I have a csv file that has only one column without any header. The data set includes values for userid, property1, property2, property3 and then again userid, propperty1, property2, property3 and so on. How can I extract fields useird, property1, property2 and property3 ?

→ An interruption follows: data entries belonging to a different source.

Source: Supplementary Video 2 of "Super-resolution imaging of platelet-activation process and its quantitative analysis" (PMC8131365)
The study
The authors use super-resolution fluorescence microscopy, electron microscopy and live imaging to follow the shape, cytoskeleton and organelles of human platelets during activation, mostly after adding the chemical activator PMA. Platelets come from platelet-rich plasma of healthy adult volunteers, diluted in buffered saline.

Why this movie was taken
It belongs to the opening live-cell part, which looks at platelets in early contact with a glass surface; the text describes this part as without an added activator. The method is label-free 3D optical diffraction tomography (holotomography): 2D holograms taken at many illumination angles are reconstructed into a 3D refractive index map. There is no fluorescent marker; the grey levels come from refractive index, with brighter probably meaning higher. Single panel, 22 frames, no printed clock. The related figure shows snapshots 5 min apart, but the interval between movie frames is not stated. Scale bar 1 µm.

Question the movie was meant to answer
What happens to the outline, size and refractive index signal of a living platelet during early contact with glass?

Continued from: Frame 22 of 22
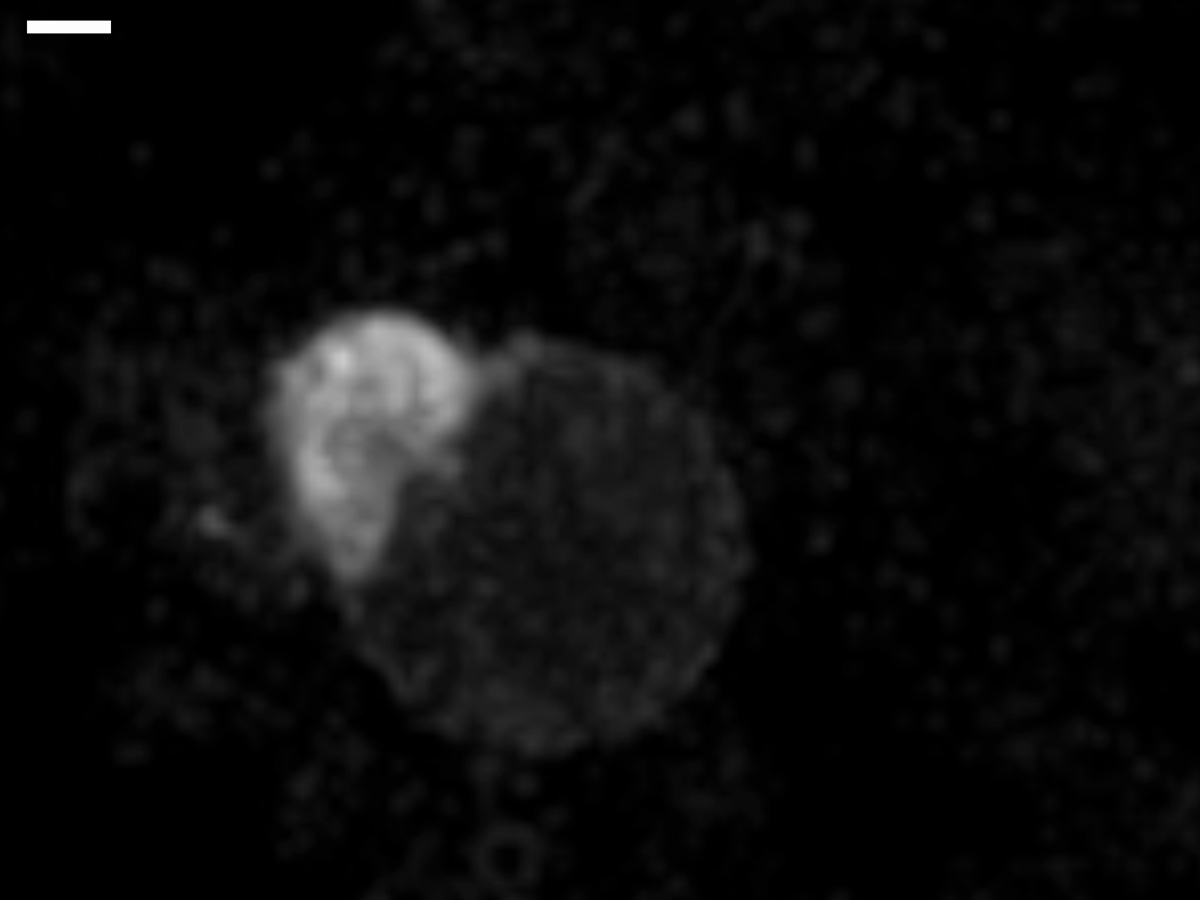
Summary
A resting platelet is held as a compact disc by a microtubule ring and an actin-spectrin cortex. Where the cortex weakens, internal pressure can push the membrane outward. Times are given as frame numbers because the frame interval is unknown.

In frame 1 the platelet was already activated, with a dense body about 3 µm across and a filopodium about 2 µm long. From frames 3 to 5 one flank inflated into a smooth, dilute balloon. The balloon grew from about 2.5 µm in frame 5 to 2.9 in frame 7, 3.9 in frame 14, 4.0 in frame 16 and 4.9 in frame 22. Its width rose almost steadily, by about 0.14 µm per frame, and departures from that line stayed within about 0.1 µm, so no real pause is shown. Salt and water entry, perhaps driven by calcium, is the likeliest cause. The dense body resisted swelling, probably through its remaining cytoskeleton and packed organelles, but it hollowed on its balloon-facing side in frames 20–22. The filopodium retracted gradually, from about 1.9 µm in frame 3 to 0.8 in frame 14 and 0.3 in frame 18, and had merged with the body by frame 20. No lamellipodium or rupture was seen.

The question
For this platelet, the outline changed from compact and angular (frame 1) to a dense body carrying one round balloon (frames 5–22). Projected area roughly tripled, from about 7 to 22 µm², almost entirely through the balloon. Refractive index signal split in two: in the balloon it fell about fourfold from frame 5 to 22, while the body dimmed by roughly a quarter as the balloon formed (frames 1–7) and then changed little.

This looks like ballooning, not classical spreading. The shifts between frames 3 and 20 are shared, mostly to within about 0.1 µm, by a cell in the companion movie (Supplementary Video 1). They are therefore field motion, and this platelet kept its place and orientation, as expected if it is attached. The platelet in that companion movie extended moving filopodia but did not balloon, so glass contact alone does not always lead here. The movie cannot show what triggered the change. It is one platelet, uncalibrated and without a non-adherent control, and focus or tilt may affect internal patterns.

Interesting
1. The platelet may draw on a membrane reserve. A 4.9 µm sphere needs about 75 µm² of membrane, against roughly 25 µm² for a smooth 3 µm disc. The open canalicular system or fused granules could supply it. Confidence is moderate, because the balloon's height is unknown. Measure surface area in 3D, label surface membrane before swelling, and follow granule-membrane markers.

2. The platelet may have become procoagulant without added activator. Balloons on collagen form by salt and water entry and expose phosphatidylserine (PMC6012506), and need external calcium (PMC5459805). Confidence is low to moderate. Image a calcium indicator with annexin V or lactadherin, then chelate calcium, block chloride channels or raise external osmolarity. Losing aquaporin-1 did not reduce ballooning in mouse platelets (PMC6012506), so blocking that channel is a weak test. Compare passivated glass.

3. The body may feed protein into the balloon. From frames 7 to 22 balloon volume rises between four- and fivefold if spherical, yet its signal falls only about threefold, while the body's balloon-facing side hollows. Confidence is low, because the grey scale is uncalibrated and the late signal is near background. Integrate dry mass per compartment, and track tagged cytosolic protein and actin.

Tried something like below (e.g. for userid), does not work
.....| rex field=_raw "(?<userid>^(.*)\n)"
Hi ashabc,
take a look at this answer http://answers.splunk.com/answers/305727/why-is-my-rex-statement-unable-to-extract-the-fiel.html#ans... to learn about pcregextest
And how you can Test regex in Splunk.
cheers, MuS
Hi ashabc,
take a look at this answer http://answers.splunk.com/answers/305727/why-is-my-rex-statement-unable-to-extract-the-fiel.html#ans... to learn about pcregextest
And how you can Test regex in Splunk.
cheers, MuS
Based on the just provided examples you can try this:
| gentimes start=-1 | eval foo="user1
101253
DTZ
Penrith, Cumberland
user2
2151614
FCC
Balnd, Temora" | rex max_match=0 field=foo "user\d[\r\n](?<userID>[^\r\n]*)[\r\n](?<property1>[^\r\n]*)[\r\n](?<property2>[^\r\n]*)" | table userID, property1, property2
or use the internal pcregextest
like this:
$SPLUNK_HOME/bin/splunk cmd pcregextest mregex="user\d[\r\n](?<userID>[^\r\n]*)[\r\n](?<property1>[^\r\n]*)[\r\n](?<property2>[^\r\n]*)" test_str="user1
> 101253
> DTZ
> Penrith, Cumberland
> user2
> 2151614
> FCC
> Balnd, Temora"
Original Pattern: 'user\d[\r\n](?<userID>[^\r\n]*)[\r\n](?<property1>[^\r\n]*)[\r\n](?<property2>[^\r\n]*)'
Expanded Pattern: 'user\d[\r\n](?<userID>[^\r\n]*)[\r\n](?<property1>[^\r\n]*)[\r\n](?<property2>[^\r\n]*)'
Regex compiled successfully. Capture group count = 3. Named capturing groups = 3.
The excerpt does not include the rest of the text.